- Stored data:

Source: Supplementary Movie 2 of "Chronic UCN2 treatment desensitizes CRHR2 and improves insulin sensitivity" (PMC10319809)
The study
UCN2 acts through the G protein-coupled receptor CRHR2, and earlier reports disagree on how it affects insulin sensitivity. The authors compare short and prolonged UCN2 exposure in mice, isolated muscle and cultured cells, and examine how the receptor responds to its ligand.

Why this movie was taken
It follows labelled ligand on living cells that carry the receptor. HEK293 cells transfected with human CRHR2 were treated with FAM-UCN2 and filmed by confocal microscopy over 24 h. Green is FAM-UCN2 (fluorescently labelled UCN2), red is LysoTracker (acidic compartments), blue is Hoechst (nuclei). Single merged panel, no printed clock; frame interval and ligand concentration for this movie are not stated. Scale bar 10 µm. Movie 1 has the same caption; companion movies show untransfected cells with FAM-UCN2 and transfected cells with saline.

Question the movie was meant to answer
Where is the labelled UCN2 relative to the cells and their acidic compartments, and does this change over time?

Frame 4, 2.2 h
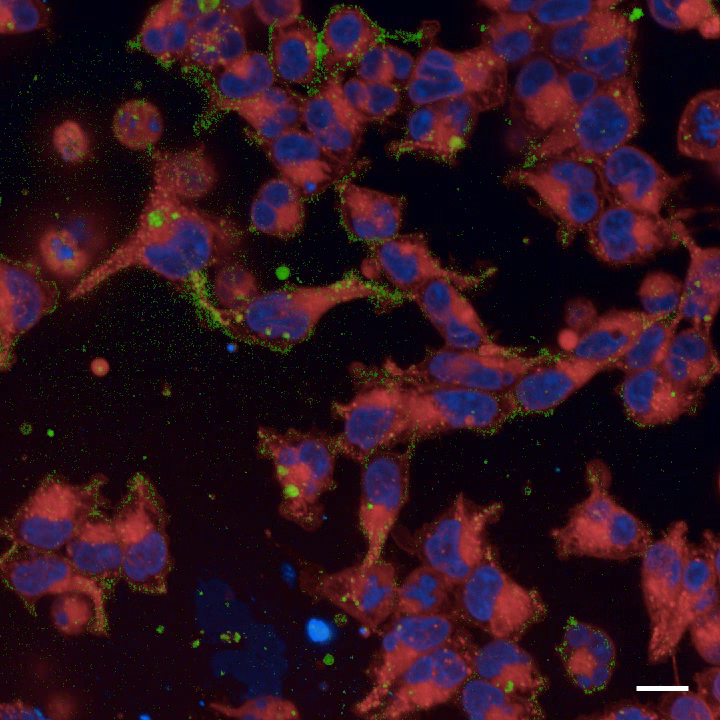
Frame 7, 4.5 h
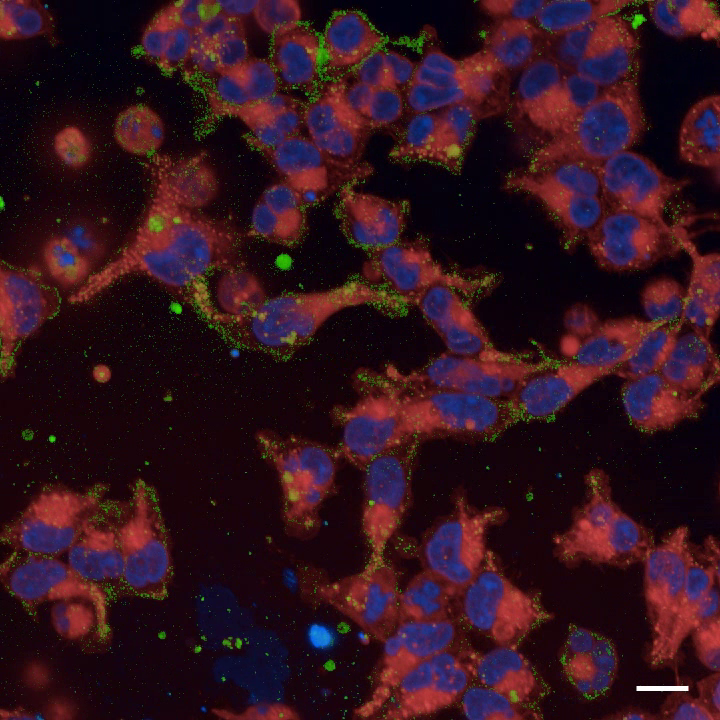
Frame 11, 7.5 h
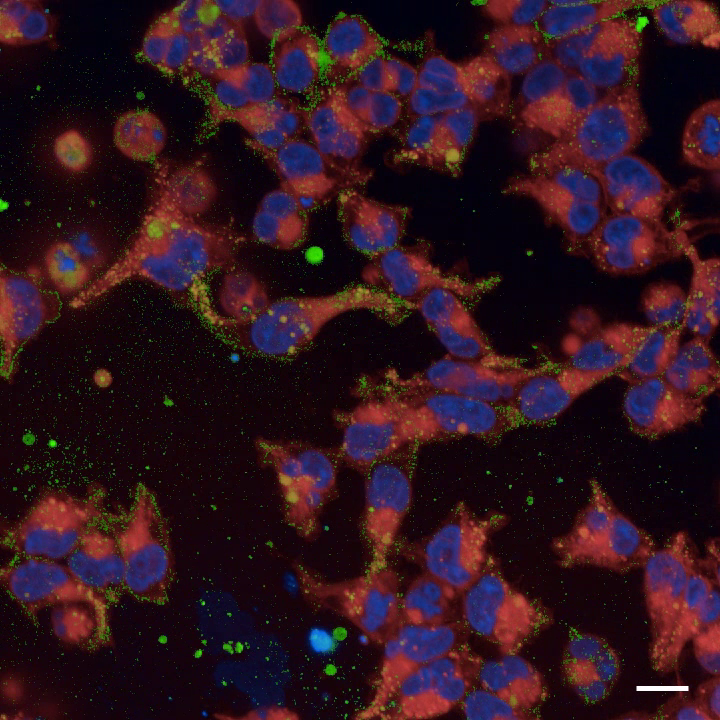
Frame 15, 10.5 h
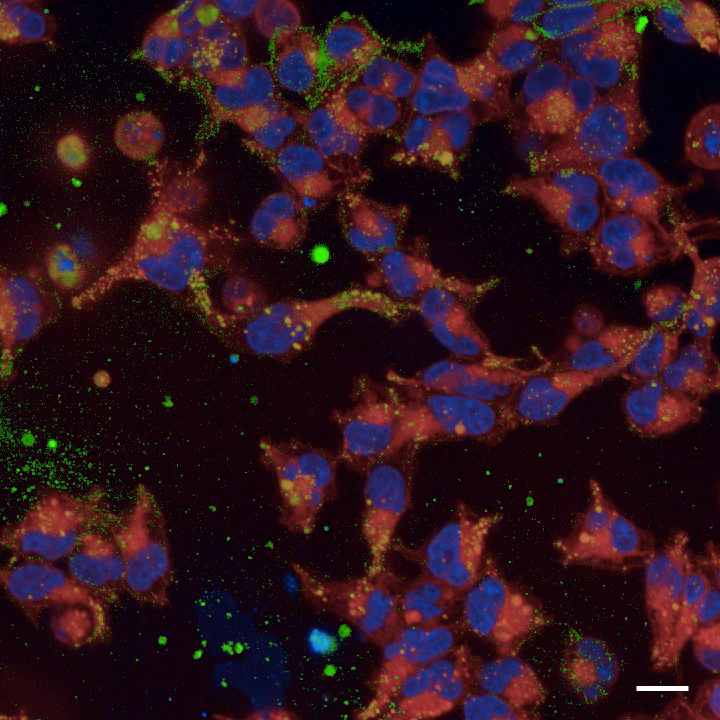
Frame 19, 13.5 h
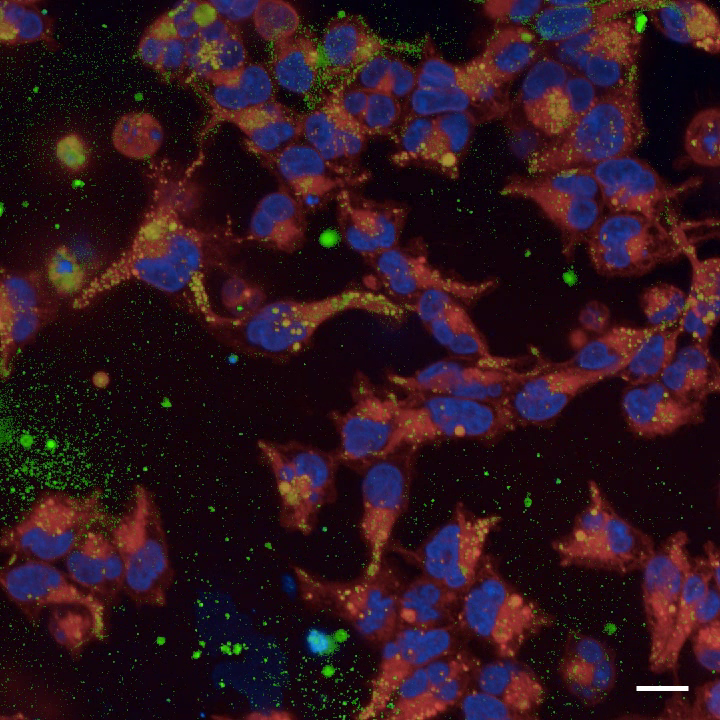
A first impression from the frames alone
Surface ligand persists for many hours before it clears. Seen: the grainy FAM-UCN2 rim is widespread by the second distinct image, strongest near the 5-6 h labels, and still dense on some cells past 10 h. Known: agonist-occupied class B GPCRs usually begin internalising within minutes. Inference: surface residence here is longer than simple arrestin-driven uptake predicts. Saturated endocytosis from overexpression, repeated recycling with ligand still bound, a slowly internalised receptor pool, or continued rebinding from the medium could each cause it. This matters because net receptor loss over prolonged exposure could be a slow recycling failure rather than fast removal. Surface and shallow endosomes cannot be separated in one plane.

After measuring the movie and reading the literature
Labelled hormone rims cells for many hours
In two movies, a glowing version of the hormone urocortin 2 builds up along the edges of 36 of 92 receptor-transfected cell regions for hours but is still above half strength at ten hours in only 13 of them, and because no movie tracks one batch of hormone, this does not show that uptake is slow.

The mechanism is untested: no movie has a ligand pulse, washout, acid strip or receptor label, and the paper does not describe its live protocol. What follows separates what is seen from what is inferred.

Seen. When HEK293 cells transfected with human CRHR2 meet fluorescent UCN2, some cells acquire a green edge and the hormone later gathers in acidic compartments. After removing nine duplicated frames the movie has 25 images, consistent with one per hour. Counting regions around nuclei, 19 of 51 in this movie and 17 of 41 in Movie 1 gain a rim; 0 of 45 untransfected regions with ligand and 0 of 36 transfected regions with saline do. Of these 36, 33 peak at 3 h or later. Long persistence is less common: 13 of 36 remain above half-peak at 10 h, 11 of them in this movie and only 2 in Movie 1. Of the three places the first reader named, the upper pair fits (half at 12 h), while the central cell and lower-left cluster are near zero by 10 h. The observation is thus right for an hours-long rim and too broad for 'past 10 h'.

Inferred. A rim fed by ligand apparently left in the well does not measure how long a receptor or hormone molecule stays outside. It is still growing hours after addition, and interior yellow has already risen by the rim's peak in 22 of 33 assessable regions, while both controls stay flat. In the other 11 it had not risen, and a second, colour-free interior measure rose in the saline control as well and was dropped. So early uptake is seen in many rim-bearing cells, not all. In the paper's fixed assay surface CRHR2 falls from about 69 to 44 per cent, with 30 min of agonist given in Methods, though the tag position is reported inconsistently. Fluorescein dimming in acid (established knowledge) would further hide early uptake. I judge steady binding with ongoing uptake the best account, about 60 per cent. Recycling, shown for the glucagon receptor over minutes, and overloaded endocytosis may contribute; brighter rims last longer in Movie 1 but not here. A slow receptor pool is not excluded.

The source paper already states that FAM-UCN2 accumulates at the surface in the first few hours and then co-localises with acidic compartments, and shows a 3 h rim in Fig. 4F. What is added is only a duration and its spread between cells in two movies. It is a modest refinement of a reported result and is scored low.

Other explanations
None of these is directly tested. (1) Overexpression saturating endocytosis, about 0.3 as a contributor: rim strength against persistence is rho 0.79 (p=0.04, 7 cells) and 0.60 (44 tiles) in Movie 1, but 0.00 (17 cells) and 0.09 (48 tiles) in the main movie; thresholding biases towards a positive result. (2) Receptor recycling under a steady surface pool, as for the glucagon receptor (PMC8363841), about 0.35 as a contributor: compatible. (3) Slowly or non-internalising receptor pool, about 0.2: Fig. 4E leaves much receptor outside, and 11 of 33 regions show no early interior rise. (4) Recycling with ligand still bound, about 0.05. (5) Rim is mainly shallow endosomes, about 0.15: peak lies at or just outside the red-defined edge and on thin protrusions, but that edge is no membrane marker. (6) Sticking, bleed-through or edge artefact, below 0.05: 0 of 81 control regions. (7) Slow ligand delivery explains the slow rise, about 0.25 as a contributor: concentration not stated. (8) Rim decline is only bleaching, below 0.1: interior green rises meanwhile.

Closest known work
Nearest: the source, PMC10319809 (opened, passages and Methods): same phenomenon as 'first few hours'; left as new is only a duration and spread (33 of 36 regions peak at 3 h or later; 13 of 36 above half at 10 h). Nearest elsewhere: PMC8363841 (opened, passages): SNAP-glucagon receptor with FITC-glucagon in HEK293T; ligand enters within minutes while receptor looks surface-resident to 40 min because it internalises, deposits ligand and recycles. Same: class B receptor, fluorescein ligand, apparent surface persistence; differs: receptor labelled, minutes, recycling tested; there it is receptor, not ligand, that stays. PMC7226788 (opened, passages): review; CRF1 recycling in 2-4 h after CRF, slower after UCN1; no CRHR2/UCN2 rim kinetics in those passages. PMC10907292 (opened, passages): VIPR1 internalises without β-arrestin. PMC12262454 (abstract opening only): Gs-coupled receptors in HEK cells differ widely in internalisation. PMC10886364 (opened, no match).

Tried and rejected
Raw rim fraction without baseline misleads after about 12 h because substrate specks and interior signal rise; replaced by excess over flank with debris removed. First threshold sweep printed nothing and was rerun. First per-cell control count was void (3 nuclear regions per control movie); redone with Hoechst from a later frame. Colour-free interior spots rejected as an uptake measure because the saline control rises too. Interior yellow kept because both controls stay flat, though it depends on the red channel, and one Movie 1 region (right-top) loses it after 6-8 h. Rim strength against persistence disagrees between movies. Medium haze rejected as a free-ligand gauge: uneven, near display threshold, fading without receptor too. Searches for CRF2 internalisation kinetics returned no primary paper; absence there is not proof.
* * *
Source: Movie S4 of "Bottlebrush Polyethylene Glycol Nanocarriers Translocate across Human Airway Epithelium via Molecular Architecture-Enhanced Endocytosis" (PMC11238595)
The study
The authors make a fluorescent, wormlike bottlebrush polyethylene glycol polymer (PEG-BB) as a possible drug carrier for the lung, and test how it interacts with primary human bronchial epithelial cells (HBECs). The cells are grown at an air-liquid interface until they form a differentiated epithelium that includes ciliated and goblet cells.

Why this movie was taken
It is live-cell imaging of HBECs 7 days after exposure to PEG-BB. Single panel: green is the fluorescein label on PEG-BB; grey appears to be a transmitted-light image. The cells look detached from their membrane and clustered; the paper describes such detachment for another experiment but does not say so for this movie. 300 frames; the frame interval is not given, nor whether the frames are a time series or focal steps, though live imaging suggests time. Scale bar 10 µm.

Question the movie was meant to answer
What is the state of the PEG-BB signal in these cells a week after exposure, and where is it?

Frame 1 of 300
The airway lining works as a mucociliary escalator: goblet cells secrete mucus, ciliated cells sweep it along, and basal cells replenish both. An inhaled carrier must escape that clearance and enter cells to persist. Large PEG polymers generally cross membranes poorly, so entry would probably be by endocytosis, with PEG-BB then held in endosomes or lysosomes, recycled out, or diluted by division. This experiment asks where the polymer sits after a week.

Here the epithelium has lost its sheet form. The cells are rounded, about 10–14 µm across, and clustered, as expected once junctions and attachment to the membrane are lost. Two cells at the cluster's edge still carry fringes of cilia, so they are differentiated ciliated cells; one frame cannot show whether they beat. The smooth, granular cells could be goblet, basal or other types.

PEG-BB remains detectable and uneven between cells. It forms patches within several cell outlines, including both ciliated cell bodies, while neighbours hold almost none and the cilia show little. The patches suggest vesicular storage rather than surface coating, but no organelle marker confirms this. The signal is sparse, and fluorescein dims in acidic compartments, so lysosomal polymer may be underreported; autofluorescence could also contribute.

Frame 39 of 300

- AIM OF THE TASK: Return each full line of the entries that contains the word "insulin".

- SOLUTION FOR THIS TASK:
Source: Supplementary Movie 2 of "Chronic UCN2 treatment desensitizes CRHR2 and improves insulin sensitivity" (PMC10319809)
UCN2 acts through the G protein-coupled receptor CRHR2, and earlier reports disagree on how it affects insulin sensitivity. The authors compare short and prolonged UCN2 exposure in mice, isolated muscle and cultured cells, and examine how the receptor responds to its ligand.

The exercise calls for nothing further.